→ Task to complete
Go through the records and report each line holding the string "dynamics".

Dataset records
"""

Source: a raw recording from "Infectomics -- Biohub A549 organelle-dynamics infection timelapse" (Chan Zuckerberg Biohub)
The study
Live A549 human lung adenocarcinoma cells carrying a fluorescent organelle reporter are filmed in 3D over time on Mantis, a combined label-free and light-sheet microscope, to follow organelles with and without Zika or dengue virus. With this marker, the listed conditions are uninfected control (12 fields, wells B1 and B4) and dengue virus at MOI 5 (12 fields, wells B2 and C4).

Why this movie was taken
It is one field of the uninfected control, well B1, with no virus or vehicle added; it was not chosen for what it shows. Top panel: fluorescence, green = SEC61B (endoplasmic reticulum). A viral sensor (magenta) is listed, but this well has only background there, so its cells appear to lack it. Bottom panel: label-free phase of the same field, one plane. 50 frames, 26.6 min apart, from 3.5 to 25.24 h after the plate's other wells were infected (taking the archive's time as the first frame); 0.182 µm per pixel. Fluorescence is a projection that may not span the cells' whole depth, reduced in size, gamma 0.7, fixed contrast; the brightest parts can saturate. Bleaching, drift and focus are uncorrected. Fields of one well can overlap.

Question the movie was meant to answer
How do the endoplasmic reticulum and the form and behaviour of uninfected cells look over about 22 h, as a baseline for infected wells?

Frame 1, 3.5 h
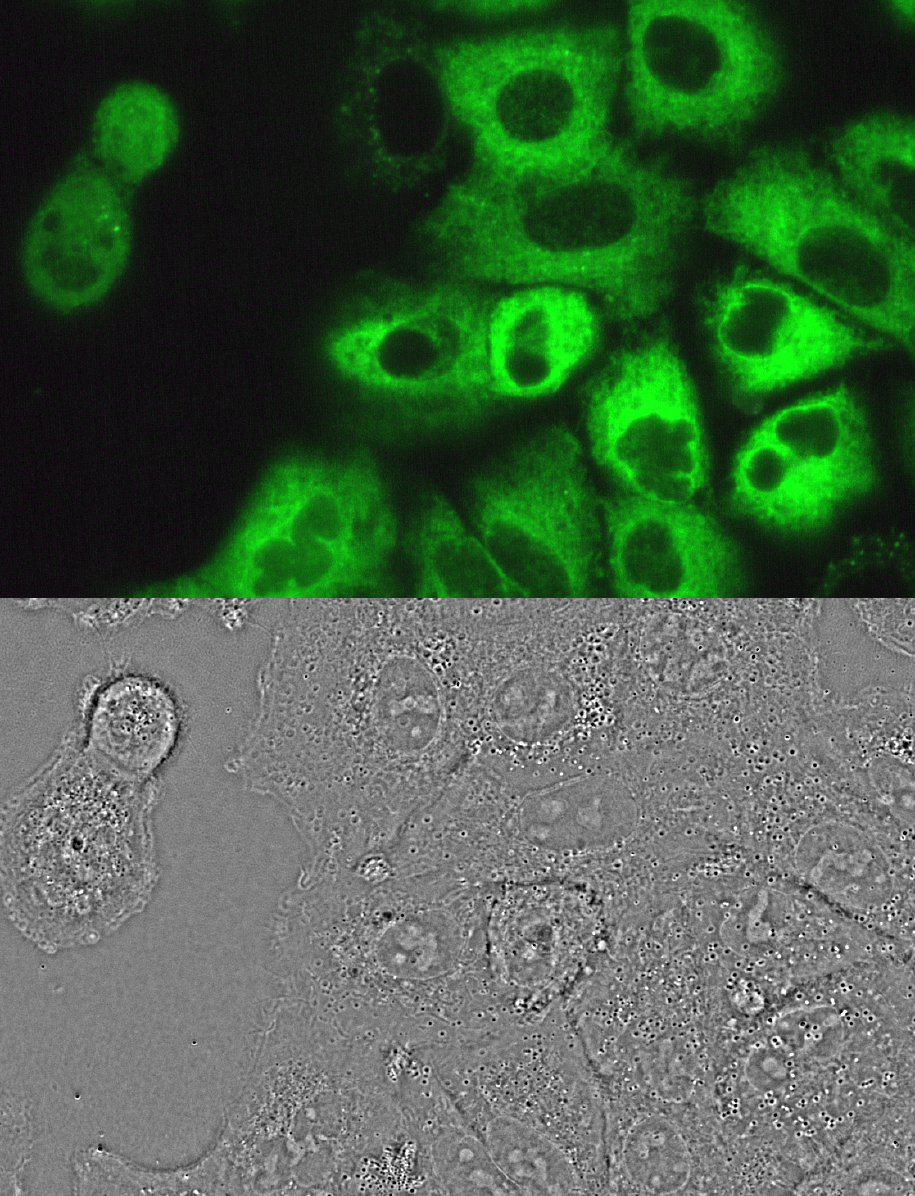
These are A549 cells, a lung adenocarcinoma line, growing as an epithelial sheet with a free edge facing bare substrate. SEC61B is a subunit of the translocon, the channel that passes new secretory and membrane proteins into the endoplasmic reticulum (ER), so the reporter outlines the ER and the nuclear envelope continuous with it. Dengue virus replicates on remodelled ER membranes, so this uninfected well asks how much the ER and cell form vary without virus.

The sheet looks alive and well spread: ER fills the cytoplasm, densest around the nuclei and thinning outward, while phase shows nucleoli, many granules or droplets (probably lipid droplets and lysosome-related vesicles) and thin lamellae at the free edge. Individual tubules are not resolved. Reporter level differs greatly between neighbours, and one flat edge cell has only puncta around a dark nucleus, so it probably barely expresses SEC61B, the spots perhaps being autofluorescent lysosomes.

Several of the brightest, more compact cells have lobed nuclei or two nuclear compartments, each with nucleoli in one case, so irregular nuclei and dense perinuclear ER already exist without infection. Apart from the sheet, a rounded cell adjoins a spread one; it could be in mitosis, newly divided or poorly attached, which later frames may settle.

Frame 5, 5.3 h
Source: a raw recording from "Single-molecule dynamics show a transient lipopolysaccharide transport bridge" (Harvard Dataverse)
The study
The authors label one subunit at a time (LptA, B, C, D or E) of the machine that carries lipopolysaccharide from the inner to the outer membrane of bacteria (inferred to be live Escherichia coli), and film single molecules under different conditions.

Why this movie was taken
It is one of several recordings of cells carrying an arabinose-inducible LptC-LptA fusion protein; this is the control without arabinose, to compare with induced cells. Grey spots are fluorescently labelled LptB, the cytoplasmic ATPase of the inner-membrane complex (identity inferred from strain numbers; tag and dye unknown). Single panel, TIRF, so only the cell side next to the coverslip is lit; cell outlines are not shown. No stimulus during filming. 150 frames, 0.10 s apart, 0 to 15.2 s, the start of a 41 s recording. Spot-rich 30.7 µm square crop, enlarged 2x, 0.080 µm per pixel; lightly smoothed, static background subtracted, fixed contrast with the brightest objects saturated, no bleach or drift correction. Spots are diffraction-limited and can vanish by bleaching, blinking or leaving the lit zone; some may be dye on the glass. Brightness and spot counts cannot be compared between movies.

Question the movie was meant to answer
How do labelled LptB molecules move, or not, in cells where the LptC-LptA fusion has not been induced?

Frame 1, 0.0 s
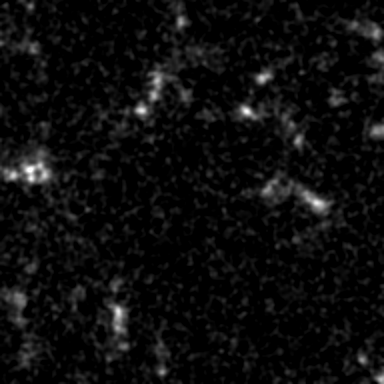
Escherichia coli builds lipopolysaccharide (LPS) at its inner membrane and must move it to the outer surface. In other work, an LptB dimer in the cytoplasm hydrolyses ATP to drive LptF and LptG, which pull LPS from the membrane and pass it to LptC; LptA then links LptC to LptD–LptE in the outer membrane, forming a protein bridge across the periplasm (PMC8727689). LptB's motion therefore reports on what it is bound to. LptB free in the cytoplasm should blur along the cell within one exposure, LptB in a free inner-membrane complex should wander, and LptB in a bridged complex should nearly stop: another inner-membrane protein, TolA, takes on the restricted mobility of outer-membrane proteins once linked to them (PMC5852019). The LptC–LptA fusion could alter bridging; here it is not induced, so the cells should rely mainly on their normal subunits, barring leaky expression.

At the start, labelled LptB lies in scattered compact spots and in elongated patches a few micrometres long, such as the pair at the lower edge of the close-up. The patches probably hold several molecules in one rod-shaped cell, or molecules that moved during the exposure, and the brightest cluster, at the left, may be a crowded cell or an aggregate. One frame cannot separate bridged from diffusing LptB, nor exclude dye on the glass; persistence and displacement will be the test.

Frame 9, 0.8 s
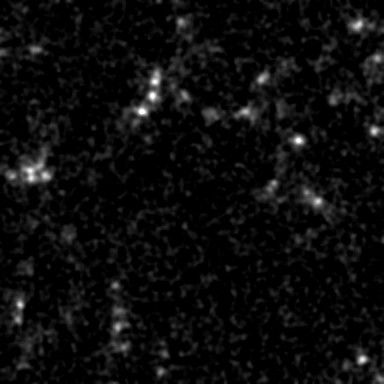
Labelled LptB appears to be in two states, one held in place and one moving within the cells. Several compact spots keep their positions within roughly 0.1–0.2 µm for 0.8 s, including the single spot mid-close-up, the one at the right edge of the close-up, and three in a row at upper centre. A membrane complex diffusing at 0.1 µm²/s, within the 0.05–0.40 µm²/s tracked for a simple inner-membrane protein (PMC4276291), would wander about half a micrometre in that time, so these LptB molecules are probably anchored, plausibly in complexes bridged to the outer membrane. The row spans about 3 µm, which fits one rod-shaped cell better than randomly stuck dye, though dye remains possible for isolated spots.

Meanwhile, fainter haze beside the fixed spots changes shape from frame to frame, as expected for LptB moving during each exposure. In the lower right patch of the close-up, a bright LptB focus, somewhat stretched in the first frame, stays within about 0.3 µm from 0.0 to 0.8 s and is dimming at the end. It jitters more than the fixed spots do, so it is probably loosely confined, not rigidly anchored.

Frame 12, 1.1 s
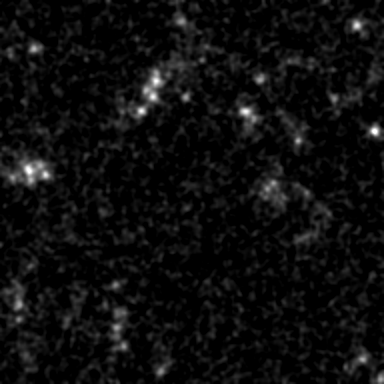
The contrast between held and moving LptB sharpens over these 0.3 s. In the lower right patch of the close-up, the compact focus present at 0.8 s is gone by 0.9 s, leaving a streak about 2–3 µm long and then shifting haze; the LptB patch beside it also loses its small foci and spreads. One membrane-bound complex should not smear that far in 0.1 s, so this is probably several mobile molecules, or LptB loose in the cytoplasm, which would diffuse much faster. Release of a held molecule, or its bleaching amid others already moving, could each explain the lost focus.

The mid-close-up spot behaves differently: it fluctuates by roughly 15% from frame to frame around a steady level and stays within about 0.1 µm of its position. A lone spot at the right edge of the field, which has no haze around it to suggest a cell, flickers by the same amount, so this is ordinary measurement noise and reports neither lost labels nor blinking. Holding LptB this steadily fits an anchored complex, but the lone spot shows that dye on the glass would look the same.

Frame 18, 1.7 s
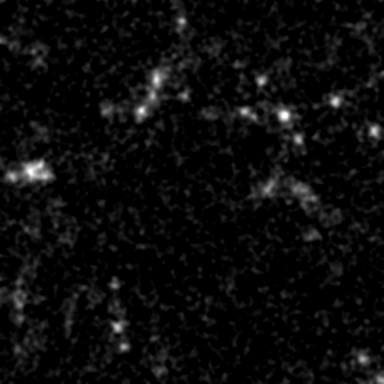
A labelled LptB molecule abruptly appears as a compact spot in one cell of the upper right. Only a faint streak, about 2 µm long, lies there at 1.1 s, ending at a small focus. From 1.4 s a second spot stands about 2.3 µm from that focus and stays within about 0.1–0.3 µm through 1.7 s. Capture of a diffusing inner-membrane complex would look like this, but so would a dye blinking on or a molecule entering the lit zone, and 0.3 s is too short to show that it is held.

The focus at the lower end brightens at 1.2 s without moving, while the lone spot at the right edge of the field dims in the same frame. Both excursions last one or two frames and are within their usual flicker, so brightness changes this brief say nothing about binding. Just beyond the upper right cell, a dim LptB site more than doubles in brightness at 1.6–1.7 s, a possible second arrival. Near the top right corner another LptB spot fades by 1.3 s, through release or bleaching. The row of held spots persists, while the lower right patches stay hazy and shifting, so both states continue.

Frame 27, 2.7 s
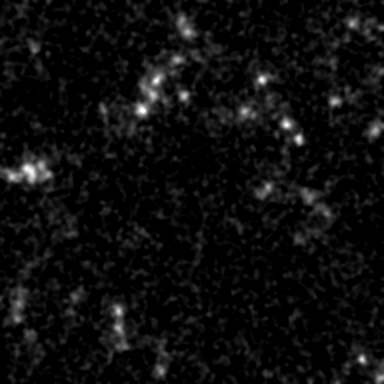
The LptB that appeared at 1.4 s in the upper right cell is not anchored: it creeps along the cell. It keeps within about 0.4 µm until 2.4 s while already edging toward its partner focus, and by 2.7 s lies about 0.4 µm nearer. The partner stays put, so this is not drift. Its motion corresponds to somewhat less than 0.1 µm²/s, within the range tracked for a simple inner-membrane protein (PMC4276291), so an unbridged inner-membrane complex diffusing slowly explains it better than capture; a loose or transient bridge remains possible. This gives the scene a slow-moving class of LptB, distinct from the haze that blurs within one exposure.

Other LptB stays anchored: the row of three at upper centre has now held for 2.7 s, strengthening the case for stable bridges, and the molecule that arrived just beyond the upper right cell has not moved since 1.7 s. Beyond the row, a further focus present from about 2.0 s remains in place through 2.7 s, through arrest or a dye blinking on. In the lower right patch, a focus condenses from a streak at 2.2–2.3 s and fades by 2.4 s, as expected for mobile LptB pausing briefly.

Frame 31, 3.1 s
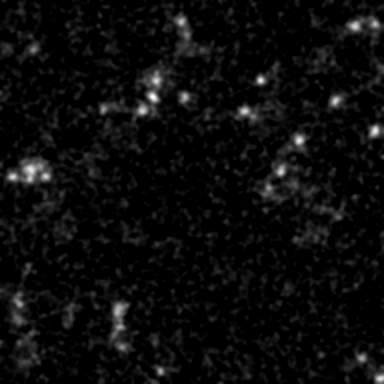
LptB turns over at some sites while neighbouring molecules stay held. In the upper right cell, the LptB that had shifted by 2.7 s pauses at its new position until 2.9 s, then nearly disappears by 3.0 s, while its partner stays fixed. Release or bleaching fits. A new focus about 2.8 µm beyond the partner is already faintly visible at 2.9 s, before that loss, then brightens in place through 3.1 s. It is therefore probably a different LptB, perhaps one captured from the mobile pool around it, though a dye blinking on remains possible.

The row of three has now held for 3.1 s, but the focus just beyond it fades by 2.9 s, so that stay was brief. Near the top right corner, LptB vanishes at 2.8–2.9 s and returns within about 0.4 µm at 3.0 s, joined by a neighbour at 3.1 s. Blinking could explain the return, so the earlier fading there need not mean permanent bleaching or release.

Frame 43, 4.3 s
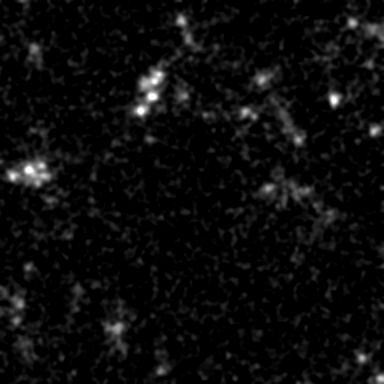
Labelled LptB stays held at some sites while other copies move through the same region. In the upper right cell, the long-lived partner focus keeps its place through 4.3 s, but a faint streak about 3–4 µm long now runs from it, and a weaker one along the same line shows at 3.5 s. Mobile LptB probably sweeps along the cell past one anchored complex.

The LptB focus about 2.8 µm beyond the partner jitters over about 0.4 µm, several times more than the fixed spots do. It weakens at 3.5 s, is bright from 3.6 to 3.8 s, weakens again at 4.0 s and is gone by 4.3 s. A complex confined to a small area, or loosely tethered, fits this better than a rigid bridge; the final loss could be release or bleaching.

The row of three has now held for 4.3 s, as expected of stable bridges. By 3.9 s another focus appears about 1 µm beside its upper member and brightens, through arrest or a dye blinking on. From 4.2 s the middle member brightens by roughly half without moving, so a second label probably lights up there. Just beyond the upper right cell, the LptB that arrived at 1.7 s is still fixed. The top right pair keeps blurring and re-forming, so LptB there is probably mobile.

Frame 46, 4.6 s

"""

→ Answer section
Source: a raw recording from "Infectomics -- Biohub A549 organelle-dynamics infection timelapse" (Chan Zuckerberg Biohub)
Source: a raw recording from "Single-molecule dynamics show a transient lipopolysaccharide transport bridge" (Harvard Dataverse)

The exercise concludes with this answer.